* **PROVIDED DATA**:
____________________

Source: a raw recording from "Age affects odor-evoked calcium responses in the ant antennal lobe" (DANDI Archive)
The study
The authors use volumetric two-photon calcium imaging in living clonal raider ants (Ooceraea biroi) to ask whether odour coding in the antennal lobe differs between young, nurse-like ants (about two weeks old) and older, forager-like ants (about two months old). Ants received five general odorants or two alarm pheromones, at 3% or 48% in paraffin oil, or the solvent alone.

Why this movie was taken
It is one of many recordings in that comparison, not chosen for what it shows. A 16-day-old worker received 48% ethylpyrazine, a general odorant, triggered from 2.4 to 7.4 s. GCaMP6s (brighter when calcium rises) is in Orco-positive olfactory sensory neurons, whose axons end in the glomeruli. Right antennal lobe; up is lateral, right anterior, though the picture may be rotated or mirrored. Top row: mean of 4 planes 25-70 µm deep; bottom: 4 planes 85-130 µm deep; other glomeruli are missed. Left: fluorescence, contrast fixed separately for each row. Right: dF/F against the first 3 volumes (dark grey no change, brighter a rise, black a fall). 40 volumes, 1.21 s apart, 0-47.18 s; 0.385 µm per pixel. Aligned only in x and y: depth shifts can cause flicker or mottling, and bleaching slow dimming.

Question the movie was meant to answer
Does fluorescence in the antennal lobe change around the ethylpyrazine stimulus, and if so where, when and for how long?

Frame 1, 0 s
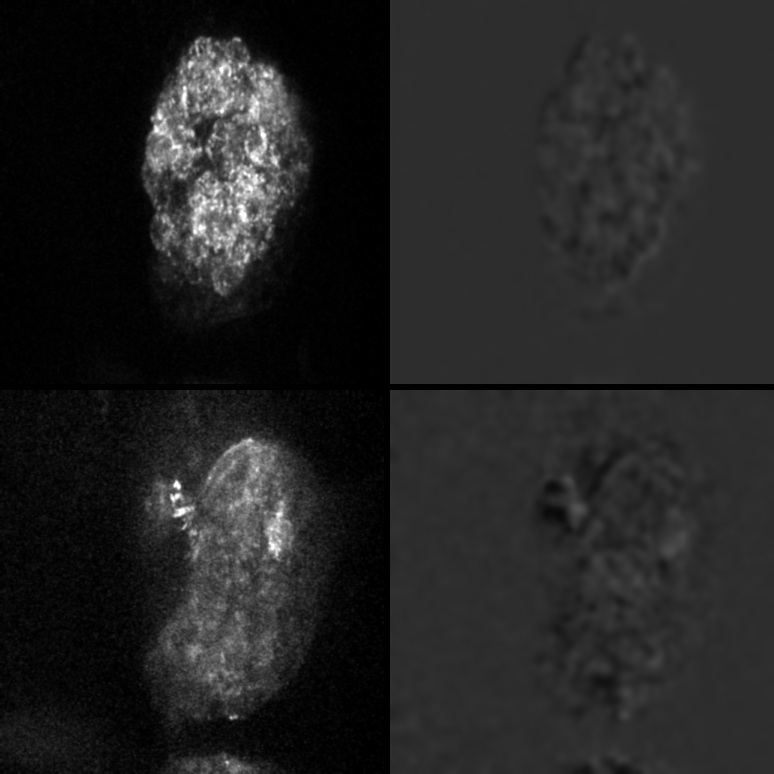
The antennal lobe is the ant's first odour-processing centre. Olfactory sensory neurons in the antenna each rely on an odorant receptor paired with the co-receptor Orco. When an odorant opens this channel, the cell depolarises and fires, and calcium enters its axon terminals. Axons sharing a receptor generally converge on one glomerulus, where they drive projection neurons and local interneurons. An odour is therefore represented by which glomeruli respond; clonal raider ants have about 500. Because GCaMP6s is in the sensory neurons, it reports this input rather than the lobe's output. The experiment asks which terminals in a young, nurse-age worker respond to concentrated ethylpyrazine, and for how long.

The lobe is now at rest, before odour. In the shallower planes, resting GCaMP6s outlines tightly packed, rounded glomeruli filled with speckled axon terminals. The deeper neuropil looks more diffuse, with a compact bright patch near its nominally anterior margin and bright spots just outside the opposite edge, possibly axon bundles or autofluorescent tissue. No glomerulus stands out as active in dF/F, though this volume helps define the baseline, so values near zero are expected. The paired light and dark marks at those bright spots fit slight tissue movement better than calcium signalling.

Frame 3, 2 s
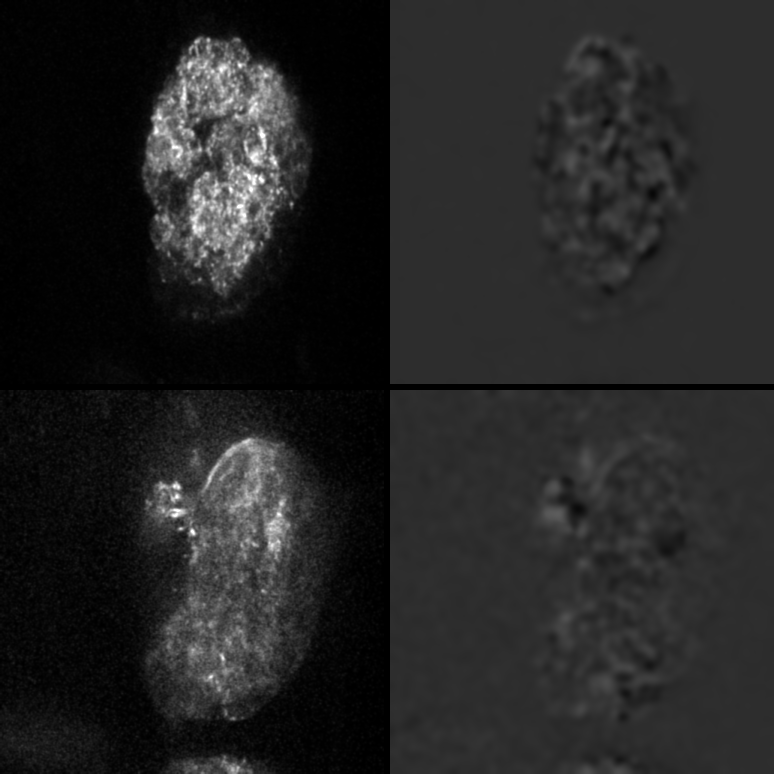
The sensory terminals still show no odour response. This volume is taken just as the ethylpyrazine valve is triggered, and odour probably still has to travel to the antenna, enter the sensilla and open receptor channels before calcium can build up in the axon endings. In neither depth range does a whole glomerulus brighten; the shallow terminals show only fine, intermixed light and dark mottling that does not follow glomerular borders.

The tissue itself has probably shifted slightly in depth. The spots outside the deep neuropil rearrange, and their light and dark marks reverse, while the compact patch near the anterior margin goes from slightly above to slightly below baseline. Calcium falling in that patch's axons is possible, but simultaneous changes in the spots outside the lobe favour movement. Since this volume also helps set the baseline, opposite deviations at its two ends are expected, and later responses must exceed this mottling.

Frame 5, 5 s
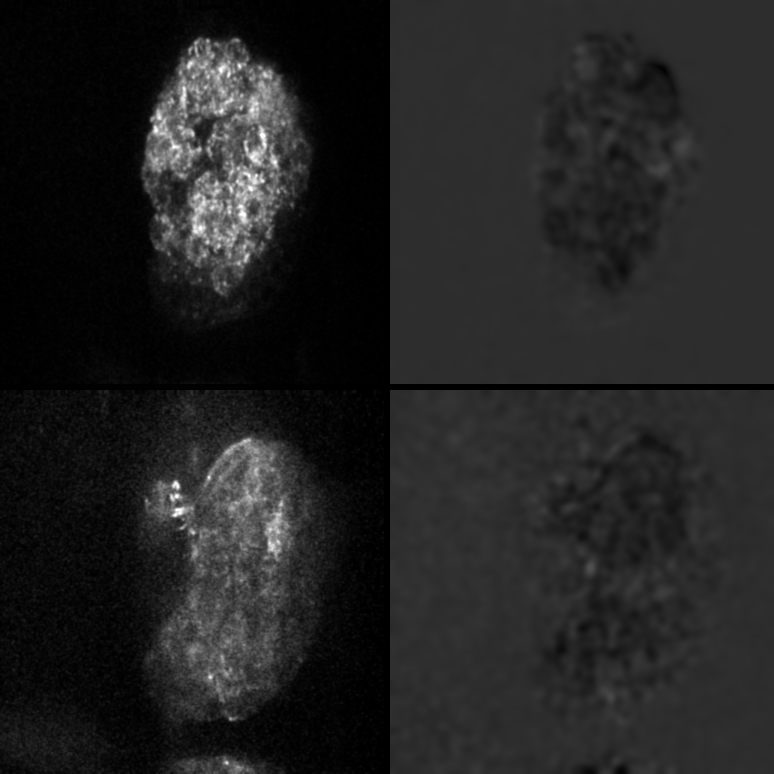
About halfway through the odour pulse, the sensory terminals show at most the first hint of a response. A small area at the anterior edge of the shallow neuropil stands about 5% above baseline while the surrounding lobe has fallen below it; calcium may be starting to enter these axon endings, but one volume cannot separate so small a rise from movement. No other glomerulus rises clearly at either depth. GCaMP6s normally reports strong firing within about a second, so the odour may be reaching the antenna late, or most axons tuned to ethylpyrazine may lie outside the sampled planes.

Elsewhere, much of the lobe falls slightly below baseline between 4 and 5 s, most distinctly in a rounded area at the lateral-anterior edge of the shallow neuropil. Odour could suppress spontaneous firing in some sensory neurons, or local interneurons could reduce calcium entry at their terminals. However, the speckled texture of the shallow terminals returns in the same step close to its arrangement at 0 s, and the spots outside the deep neuropil rearrange. A shift in depth therefore probably explains much of the change, perhaps with some bleaching. The rounded area would count as an inhibited glomerulus only if its dimming persists independently of these shifts.

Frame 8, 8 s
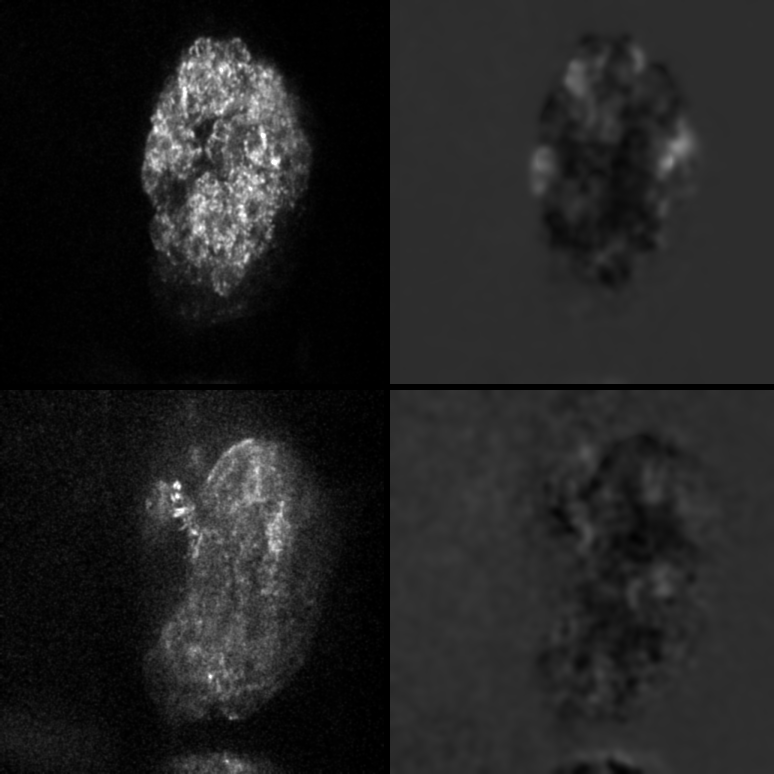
Ethylpyrazine has now activated a small, spatially separate subset of sensory axon terminals. In the shallower planes, a cluster at the anterior edge reaches about 17% above baseline by 6 s, from a faint start at 5 s, with a weaker rise at the posterior edge; both strengthen to about 30% and 17% by 8 s. Calcium probably enters these endings as receptor-driven spikes arrive. The same two clusters brighten on the same schedule in a second ethylpyrazine trial of this ant, and only weakly when it receives an alarm pheromone, so the odour explains them better than airflow does. Lateral patches also join by 7 s, but they are less secure: the one nearer the anterior edge brightens similarly with the alarm pheromone, and the other barely rises in the second ethylpyrazine trial.

A weaker patch in the deeper planes, just medial to the compact anterior patch, may be another glomerulus. The active terminals remain bright about 1 s after the valve closes, probably through lingering odour, continued firing and slow GCaMP6s decay.

Much of the remaining shallow lobe darkens further. Presynaptic inhibition or suppressed firing could contribute, but similar darkening accompanies the alarm pheromone, so depth shifts and bleaching are likelier than inhibition specific to ethylpyrazine. The rounded lateral-anterior dimming is no longer distinct, weakening the case for an inhibited glomerulus.

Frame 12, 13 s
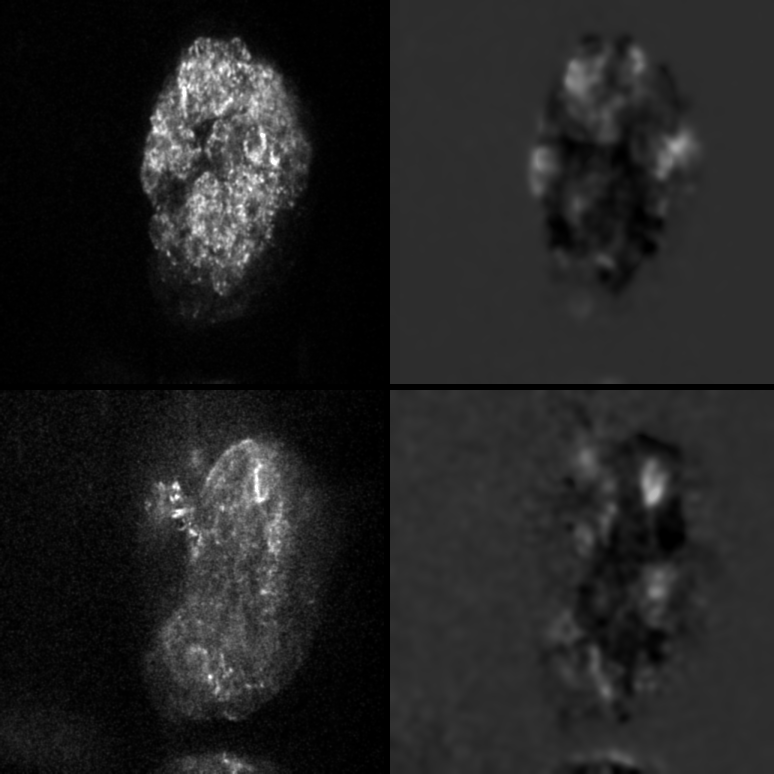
The first-activated sensory terminals stay elevated about 6 s after the valve closes. In the shallower planes, the anterior and posterior clusters are strongest near 11 s, at about 41% and 24%, and have lost little by 13 s, while the lateral patches strengthen until about 11 s and then hold. GCaMP6s usually decays within a few seconds of firing stopping, so lingering odour or continued receptor-driven firing probably sustains these signals. In fruit flies, some odorants keep their receptor neurons firing long after a brief pulse, and certain pyrazines appear to act similarly (PMC4735300).

The strongest deep signal, near the lateral end, rises from about 5% to 32% between 8 and 10 s, 3–4 s after the shallow clusters, and reaches nearly 50% by 13 s. It is probably a late-responding axon bundle or glomerulus. The compact anterior patch and the spots outside the lobe hardly change in the step when the streak appears, and the corresponding structure brightens at the same moment in this ant's second ethylpyrazine trial but not with an alarm pheromone. The compact patch then dims progressively, as it also does with the alarm pheromone, which fits drift or bleaching better than inhibition by this odour. The weaker patch medial to it, first seen by 8 s, strengthens in place and may be another deep response.

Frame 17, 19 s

____________________

* **WHAT YOU HAVE TO DO**: Give back, unchanged, the run of lines in the listing above that begins at the line containing "About halfway through" and ends at the line containing "Frame 8, 8 s", both included.

* **OUTPUT FOR THIS EXERCISE**:
About halfway through the odour pulse, the sensory terminals show at most the first hint of a response. A small area at the anterior edge of the shallow neuropil stands about 5% above baseline while the surrounding lobe has fallen below it; calcium may be starting to enter these axon endings, but one volume cannot separate so small a rise from movement. No other glomerulus rises clearly at either depth. GCaMP6s normally reports strong firing within about a second, so the odour may be reaching the antenna late, or most axons tuned to ethylpyrazine may lie outside the sampled planes.

Elsewhere, much of the lobe falls slightly below baseline between 4 and 5 s, most distinctly in a rounded area at the lateral-anterior edge of the shallow neuropil. Odour could suppress spontaneous firing in some sensory neurons, or local interneurons could reduce calcium entry at their terminals. However, the speckled texture of the shallow terminals returns in the same step close to its arrangement at 0 s, and the spots outside the deep neuropil rearrange. A shift in depth therefore probably explains much of the change, perhaps with some bleaching. The rounded area would count as an inhibited glomerulus only if its dimming persists independently of these shifts.

Frame 8, 8 s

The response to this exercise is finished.